Segment Start: Entries shown

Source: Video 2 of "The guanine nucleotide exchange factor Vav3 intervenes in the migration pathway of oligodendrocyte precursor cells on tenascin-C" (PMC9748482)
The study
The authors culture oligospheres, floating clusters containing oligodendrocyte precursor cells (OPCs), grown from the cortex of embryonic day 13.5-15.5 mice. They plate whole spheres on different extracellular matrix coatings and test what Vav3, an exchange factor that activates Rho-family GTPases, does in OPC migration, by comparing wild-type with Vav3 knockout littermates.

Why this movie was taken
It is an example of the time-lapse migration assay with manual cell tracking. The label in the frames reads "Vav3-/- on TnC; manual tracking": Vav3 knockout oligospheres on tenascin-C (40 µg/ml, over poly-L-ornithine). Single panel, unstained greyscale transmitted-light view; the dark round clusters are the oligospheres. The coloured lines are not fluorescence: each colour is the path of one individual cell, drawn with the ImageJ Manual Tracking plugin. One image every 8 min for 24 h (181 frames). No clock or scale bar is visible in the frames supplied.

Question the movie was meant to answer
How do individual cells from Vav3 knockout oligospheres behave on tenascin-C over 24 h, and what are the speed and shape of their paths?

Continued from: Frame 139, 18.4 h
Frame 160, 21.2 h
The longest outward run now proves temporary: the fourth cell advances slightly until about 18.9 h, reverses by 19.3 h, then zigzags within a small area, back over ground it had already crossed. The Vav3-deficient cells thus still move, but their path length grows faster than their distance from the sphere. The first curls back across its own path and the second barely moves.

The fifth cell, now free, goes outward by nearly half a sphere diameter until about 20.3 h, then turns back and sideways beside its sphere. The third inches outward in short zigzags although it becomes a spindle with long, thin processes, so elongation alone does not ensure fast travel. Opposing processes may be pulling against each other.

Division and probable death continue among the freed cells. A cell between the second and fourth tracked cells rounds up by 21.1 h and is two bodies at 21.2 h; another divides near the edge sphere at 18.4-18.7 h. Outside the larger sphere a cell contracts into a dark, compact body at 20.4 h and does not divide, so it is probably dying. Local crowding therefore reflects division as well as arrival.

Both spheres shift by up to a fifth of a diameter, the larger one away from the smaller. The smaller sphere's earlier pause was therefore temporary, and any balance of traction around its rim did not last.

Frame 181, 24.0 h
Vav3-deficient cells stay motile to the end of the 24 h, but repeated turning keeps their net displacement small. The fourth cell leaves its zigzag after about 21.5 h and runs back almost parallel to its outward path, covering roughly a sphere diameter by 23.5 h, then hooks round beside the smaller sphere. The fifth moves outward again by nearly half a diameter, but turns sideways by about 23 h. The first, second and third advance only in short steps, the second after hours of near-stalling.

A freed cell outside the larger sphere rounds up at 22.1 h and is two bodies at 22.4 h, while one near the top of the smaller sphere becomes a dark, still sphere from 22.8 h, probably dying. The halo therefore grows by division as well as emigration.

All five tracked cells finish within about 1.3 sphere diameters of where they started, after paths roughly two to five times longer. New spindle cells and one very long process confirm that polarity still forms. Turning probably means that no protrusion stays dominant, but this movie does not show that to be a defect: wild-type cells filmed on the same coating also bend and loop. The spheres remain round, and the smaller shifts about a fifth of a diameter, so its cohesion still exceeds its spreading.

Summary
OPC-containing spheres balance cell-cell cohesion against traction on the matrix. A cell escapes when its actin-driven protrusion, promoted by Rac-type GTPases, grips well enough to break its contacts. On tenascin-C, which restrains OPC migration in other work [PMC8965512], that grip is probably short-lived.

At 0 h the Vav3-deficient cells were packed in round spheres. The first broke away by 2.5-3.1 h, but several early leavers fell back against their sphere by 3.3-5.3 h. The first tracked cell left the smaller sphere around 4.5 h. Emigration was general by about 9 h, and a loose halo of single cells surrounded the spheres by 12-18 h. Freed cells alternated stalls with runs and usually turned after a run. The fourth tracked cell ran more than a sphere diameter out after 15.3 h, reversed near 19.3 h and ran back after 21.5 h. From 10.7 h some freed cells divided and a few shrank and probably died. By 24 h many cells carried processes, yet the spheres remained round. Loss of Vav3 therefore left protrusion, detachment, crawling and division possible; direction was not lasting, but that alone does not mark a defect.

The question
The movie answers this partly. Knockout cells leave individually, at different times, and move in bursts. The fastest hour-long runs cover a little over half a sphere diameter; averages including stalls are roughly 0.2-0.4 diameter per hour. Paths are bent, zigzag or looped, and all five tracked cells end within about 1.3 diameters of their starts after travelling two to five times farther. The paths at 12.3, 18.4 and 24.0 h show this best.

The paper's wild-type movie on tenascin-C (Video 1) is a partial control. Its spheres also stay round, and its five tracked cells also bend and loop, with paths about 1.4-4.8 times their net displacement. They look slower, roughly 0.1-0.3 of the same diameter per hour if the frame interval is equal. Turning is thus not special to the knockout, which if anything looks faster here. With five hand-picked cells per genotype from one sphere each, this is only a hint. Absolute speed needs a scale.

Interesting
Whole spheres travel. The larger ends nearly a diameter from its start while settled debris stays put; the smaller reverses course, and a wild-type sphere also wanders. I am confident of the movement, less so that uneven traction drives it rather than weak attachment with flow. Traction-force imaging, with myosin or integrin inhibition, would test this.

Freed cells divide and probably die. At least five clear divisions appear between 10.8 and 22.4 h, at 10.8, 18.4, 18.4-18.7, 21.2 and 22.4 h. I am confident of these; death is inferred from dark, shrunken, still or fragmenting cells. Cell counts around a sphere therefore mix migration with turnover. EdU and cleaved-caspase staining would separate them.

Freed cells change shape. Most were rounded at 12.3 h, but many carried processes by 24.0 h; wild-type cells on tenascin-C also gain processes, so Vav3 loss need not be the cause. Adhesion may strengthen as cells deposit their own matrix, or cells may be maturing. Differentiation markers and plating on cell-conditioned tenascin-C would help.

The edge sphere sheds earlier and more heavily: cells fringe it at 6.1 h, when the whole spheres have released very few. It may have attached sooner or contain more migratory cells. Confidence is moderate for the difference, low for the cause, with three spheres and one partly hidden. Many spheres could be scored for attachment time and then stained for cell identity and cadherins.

Segment End: Entries shown

Assignment: Copy each line of the data that contains the word "factor", leaving the other lines out.

Expected output:
Source: Video 2 of "The guanine nucleotide exchange factor Vav3 intervenes in the migration pathway of oligodendrocyte precursor cells on tenascin-C" (PMC9748482)
The authors culture oligospheres, floating clusters containing oligodendrocyte precursor cells (OPCs), grown from the cortex of embryonic day 13.5-15.5 mice. They plate whole spheres on different extracellular matrix coatings and test what Vav3, an exchange factor that activates Rho-family GTPases, does in OPC migration, by comparing wild-type with Vav3 knockout littermates.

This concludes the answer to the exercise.